The above function call instantiates the different decision variables, constraints, and objective function expressions from the input data. It can be seen that we also keep track of the time required to build the model. Follwoing this, the solve_model function makes the call to the solver and return the results as well as the solve time.

EP, solve_time = solve_model(EP, mysetup)
myinputs["solve_time"] = solve_time # Store the model solve time in myinputs

For writing the results, we invoke the following function:

outputs_path = get_default_output_folder(case)
elapsed_time = @elapsed outputs_path = write_outputs(EP, outputs_path, mysetup, myinputs)

The call to the writeoutputs() function in turn calls a series of functions (writecapacity, write_power etc.) each of which querries the respective decision variables and creates dataframes, eventually outputting the results to separate CSV files.

Single and Multi-stage investment planning

In addition to the standard single-stage planning mode, in which the produces a single snapshot of the minimum-cost generation capacity mix to meet demand at least cost under some pre-specified future conditions, recent improvements in the GenX source code (part of v0.3 release) enable its use for studying long-term evolution of the power system across multiple investment stages. GenX can be used to study multi-stage power system planning in the following two ways:

  • The user can formulate and solve a deterministic multi-stage planning problem with perfect foresight i.e. demand, cost, and policy assumptions about all stages are known and exploited to determine the least-cost investment trajectory for the entire period.

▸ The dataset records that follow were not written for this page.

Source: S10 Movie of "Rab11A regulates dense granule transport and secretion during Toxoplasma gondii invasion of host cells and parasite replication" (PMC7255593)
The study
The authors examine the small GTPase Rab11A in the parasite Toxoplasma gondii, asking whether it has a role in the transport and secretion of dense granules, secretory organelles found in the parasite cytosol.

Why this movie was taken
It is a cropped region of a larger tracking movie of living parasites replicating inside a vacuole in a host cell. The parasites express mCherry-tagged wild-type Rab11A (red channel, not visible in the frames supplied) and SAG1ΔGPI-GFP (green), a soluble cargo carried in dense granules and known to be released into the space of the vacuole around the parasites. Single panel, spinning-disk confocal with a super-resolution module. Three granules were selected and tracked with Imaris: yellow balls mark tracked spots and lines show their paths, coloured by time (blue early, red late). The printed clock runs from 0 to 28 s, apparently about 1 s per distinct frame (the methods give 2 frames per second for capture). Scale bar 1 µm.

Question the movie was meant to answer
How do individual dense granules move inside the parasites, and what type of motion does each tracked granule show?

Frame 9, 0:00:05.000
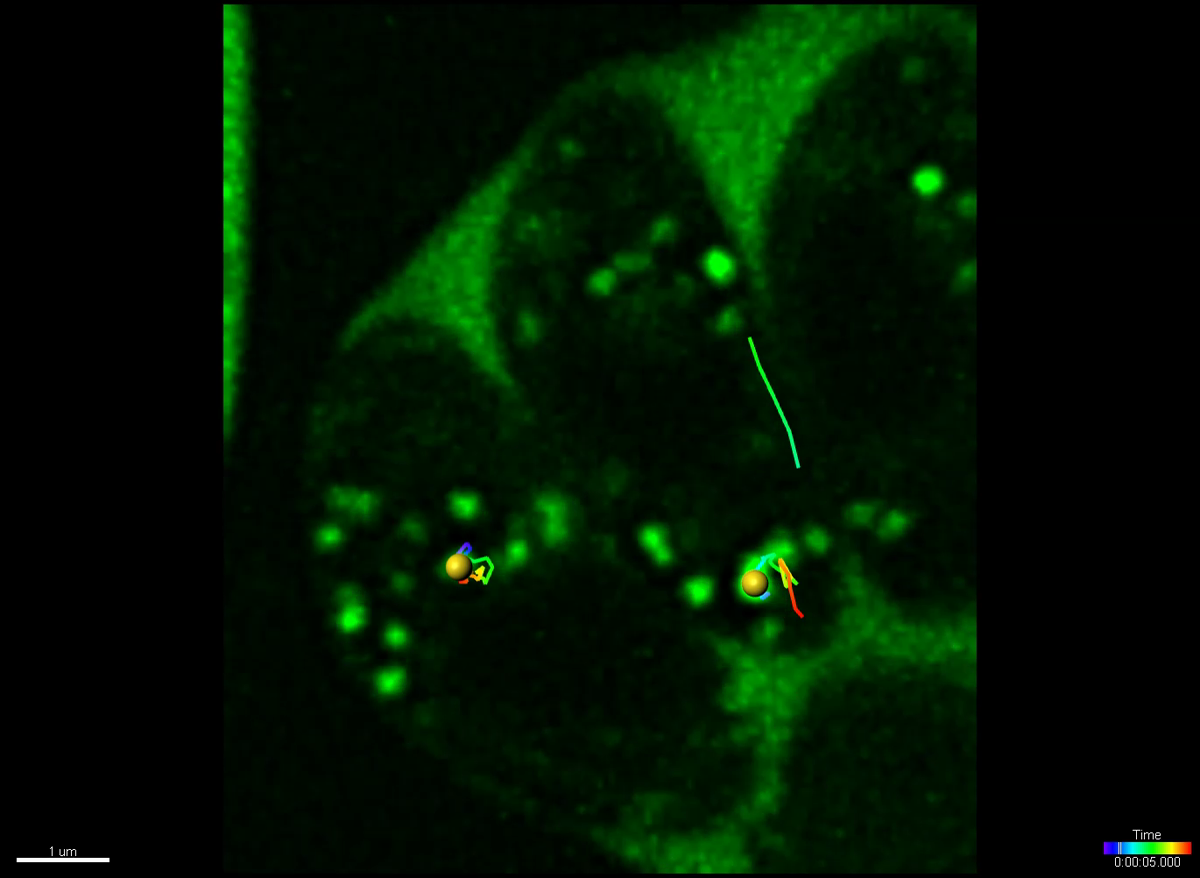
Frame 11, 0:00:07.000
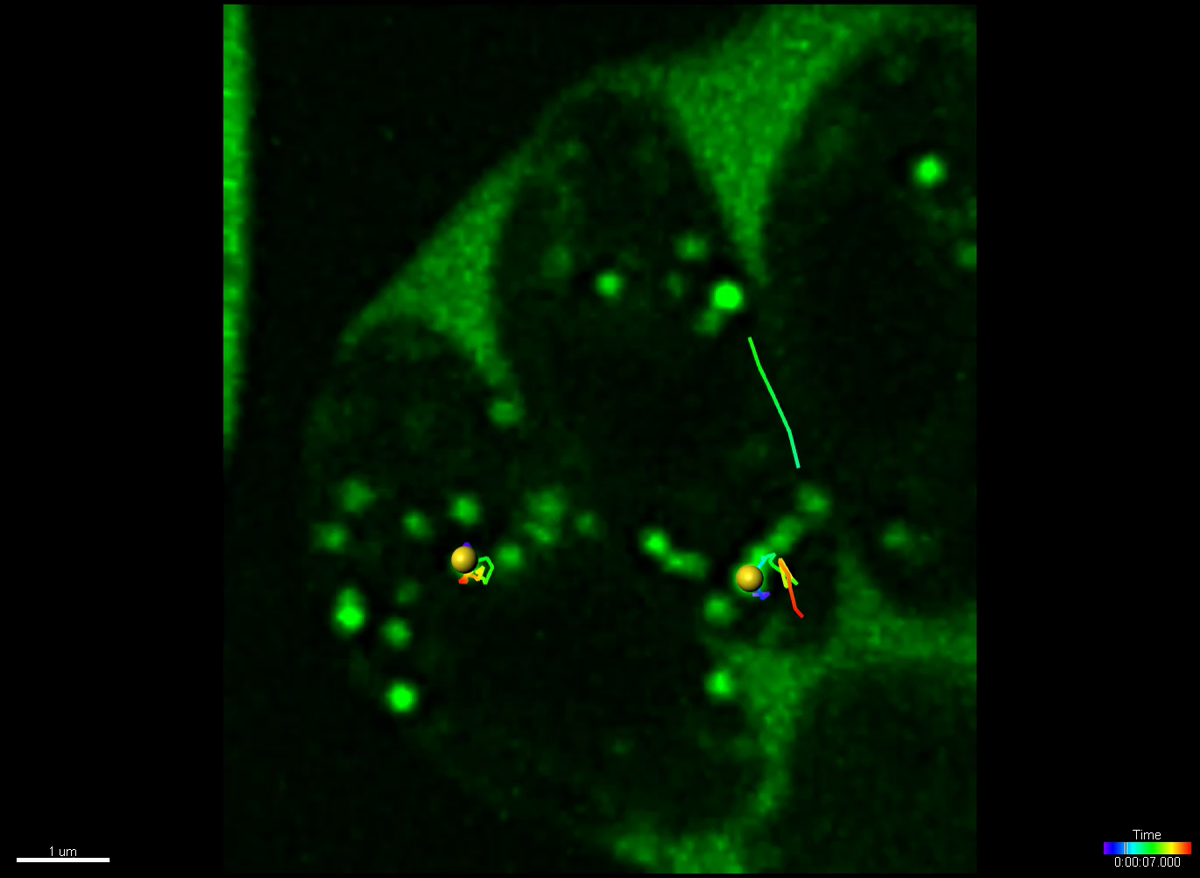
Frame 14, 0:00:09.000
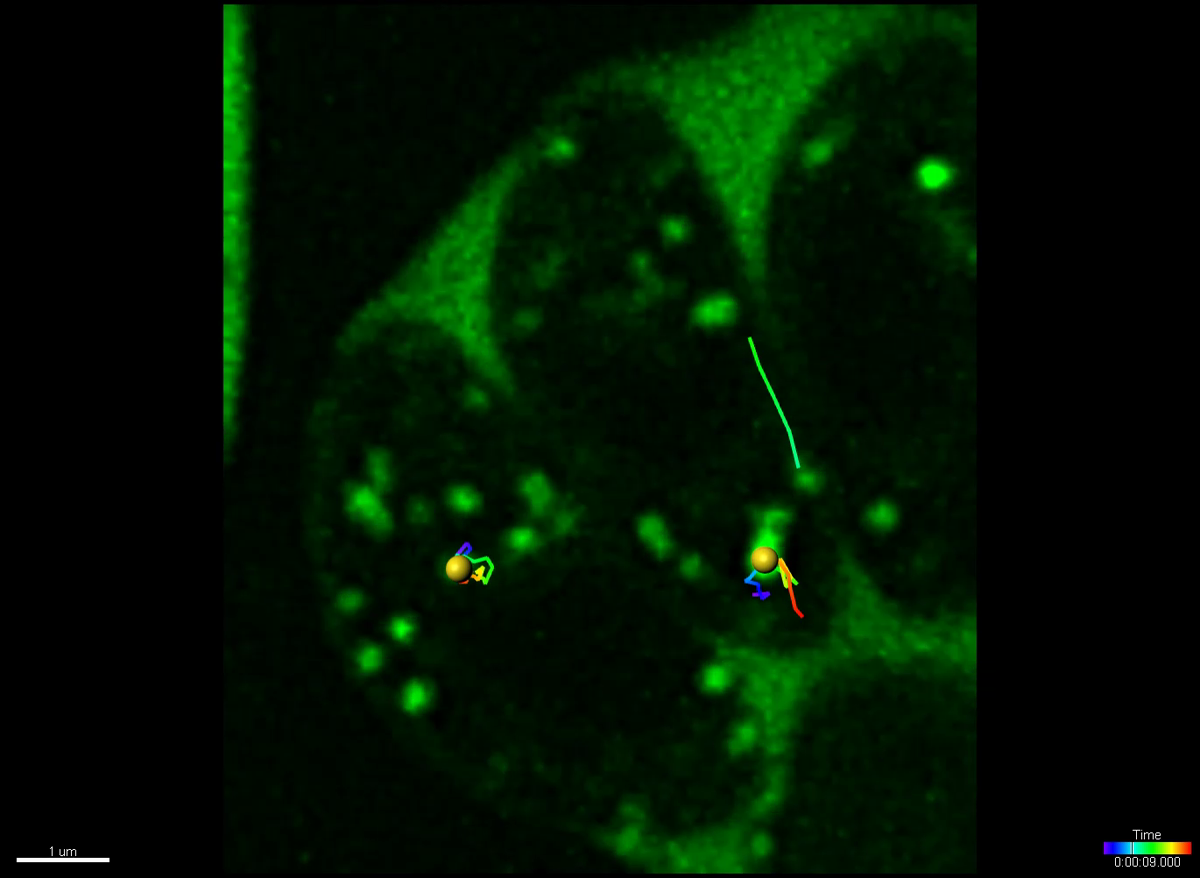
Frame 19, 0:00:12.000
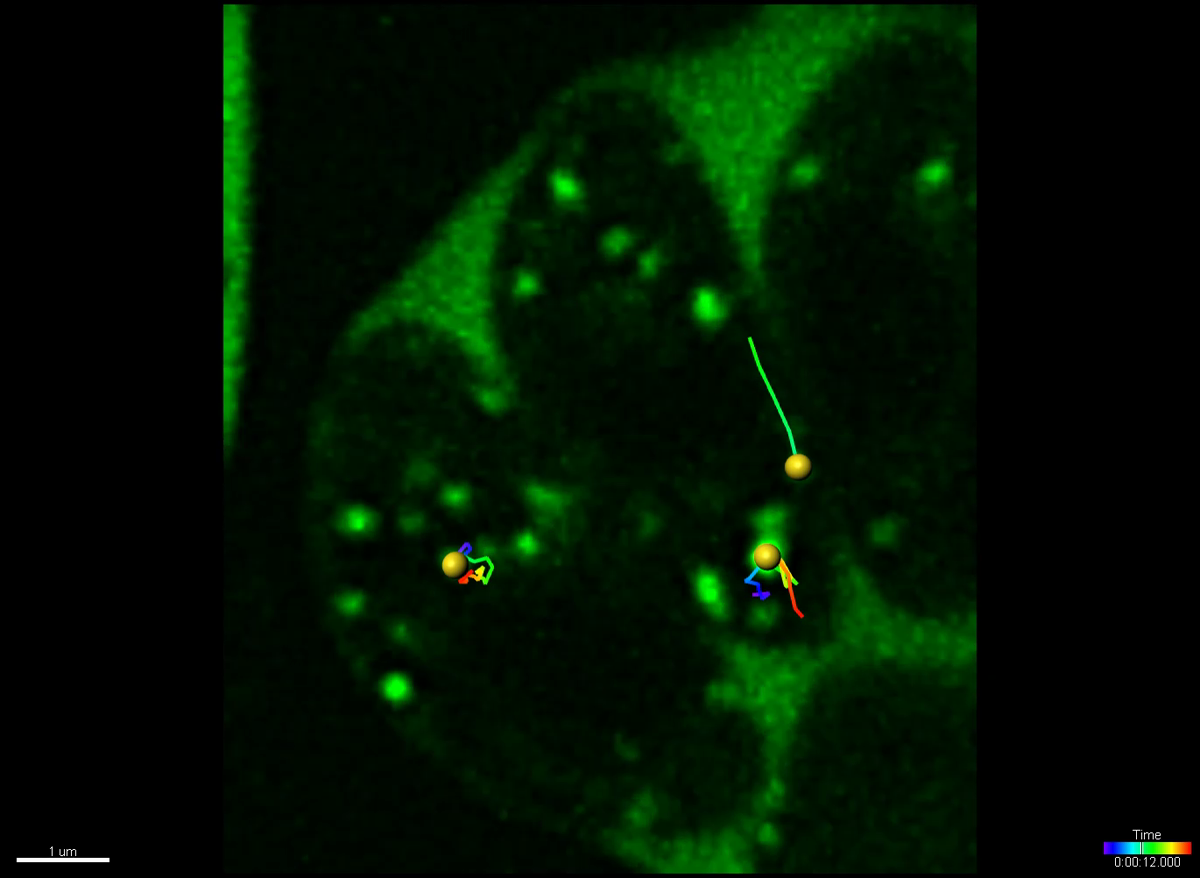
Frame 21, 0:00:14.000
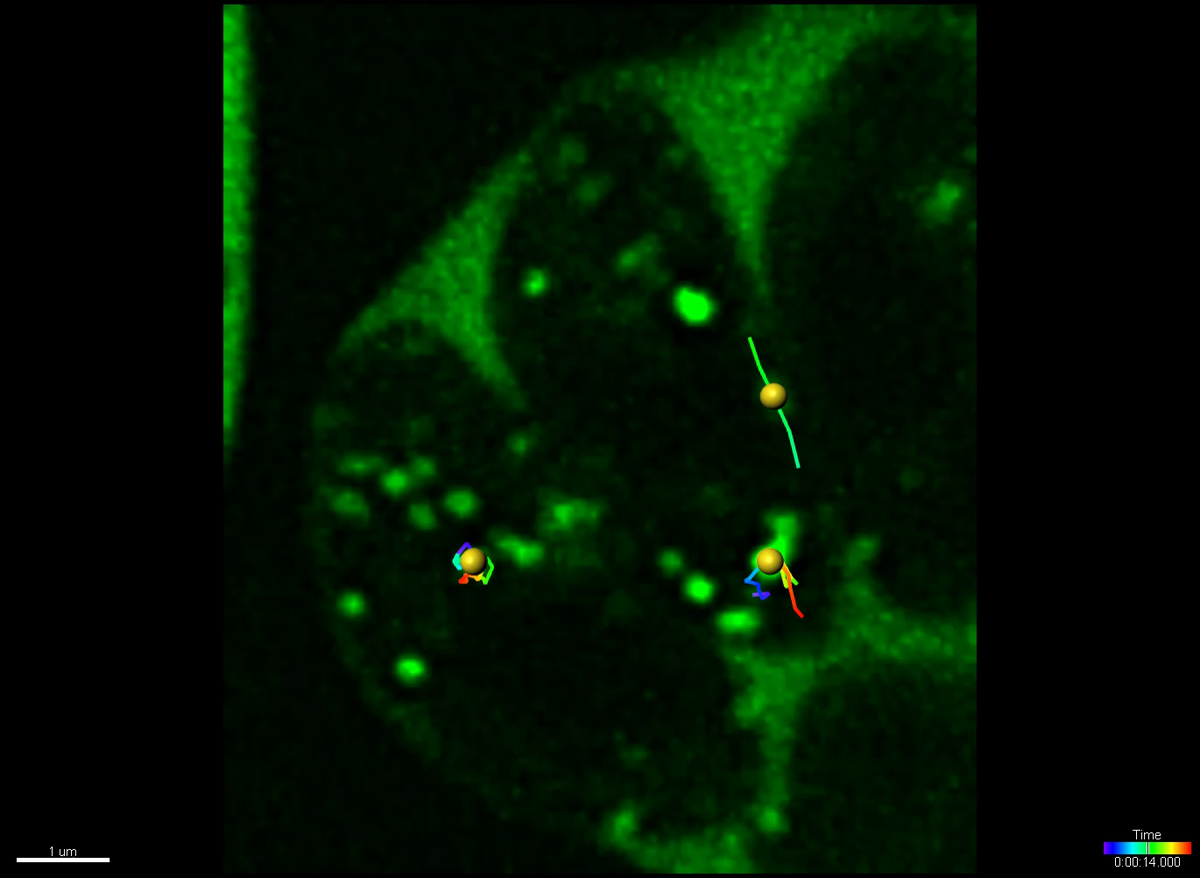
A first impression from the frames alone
A lasting hazy cargo patch, with a bright compact granule at its site at the end. Seen: a blurred SAG1ΔGPI-GFP patch, roughly 0.5-0.8 µm across, recurs in almost the same place (clear at 5-7, 12-15, 20-21 and 24-26 s) while nearby granules come and go. At 28 s a compact bright granule occupies that site. The earlier notes treat cargo here only as granules. Established: this secreted cargo passes through the Golgi before dense granules form, and the Golgi lies beside the nucleus. Inference: the haze may be Golgi or post-Golgi cargo, and the last frame may catch a granule condensing or leaving. The simpler reading is an out-of-focus granule group with one granule coming into focus.

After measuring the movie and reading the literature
Steady cargo haze near the parasite nucleus
A faint, stationary pool of secreted green cargo sits beside the nucleus on top of a red Rab11A patch in one parasite, probably the Golgi exit region, and the bright granule seen there at the end most likely travelled in from outside rather than forming on the spot.

Three limits come first. No Golgi marker, nuclear dye or z-stack exists for this recording; all usable movies show one vacuole; and the strict test of overlap with Rab11A passed in 1 of 2 parasites. The organelle's identity is therefore inferred.

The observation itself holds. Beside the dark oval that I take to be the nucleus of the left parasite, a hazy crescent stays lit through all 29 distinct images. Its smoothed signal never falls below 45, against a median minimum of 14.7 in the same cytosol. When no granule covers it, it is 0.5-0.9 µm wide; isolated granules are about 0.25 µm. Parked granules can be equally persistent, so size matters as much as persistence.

The solution relies on exploiting the decomposable nature of the multi-stage problem via the implementation of the dual dynamic programming algorithm, described in Lara et al. 2018 here.

  • The user can formulate a sequential, myopic multi-stage planning problem, where the model solves a sequence of single-stage investment planning problems wherein investment decisions in each stage are individually optimized to meet demand given assumptions for the current planning stage and with investment decisions from previous stages treated as inputs for the current stage. We refer to this as "myopic" (or shortsighted) mode since the solution does not account for information about future stages in determining investments for a given stage. This version is generally more computationally efficient than the deterministic multi-stage expansion with perfect foresight mode.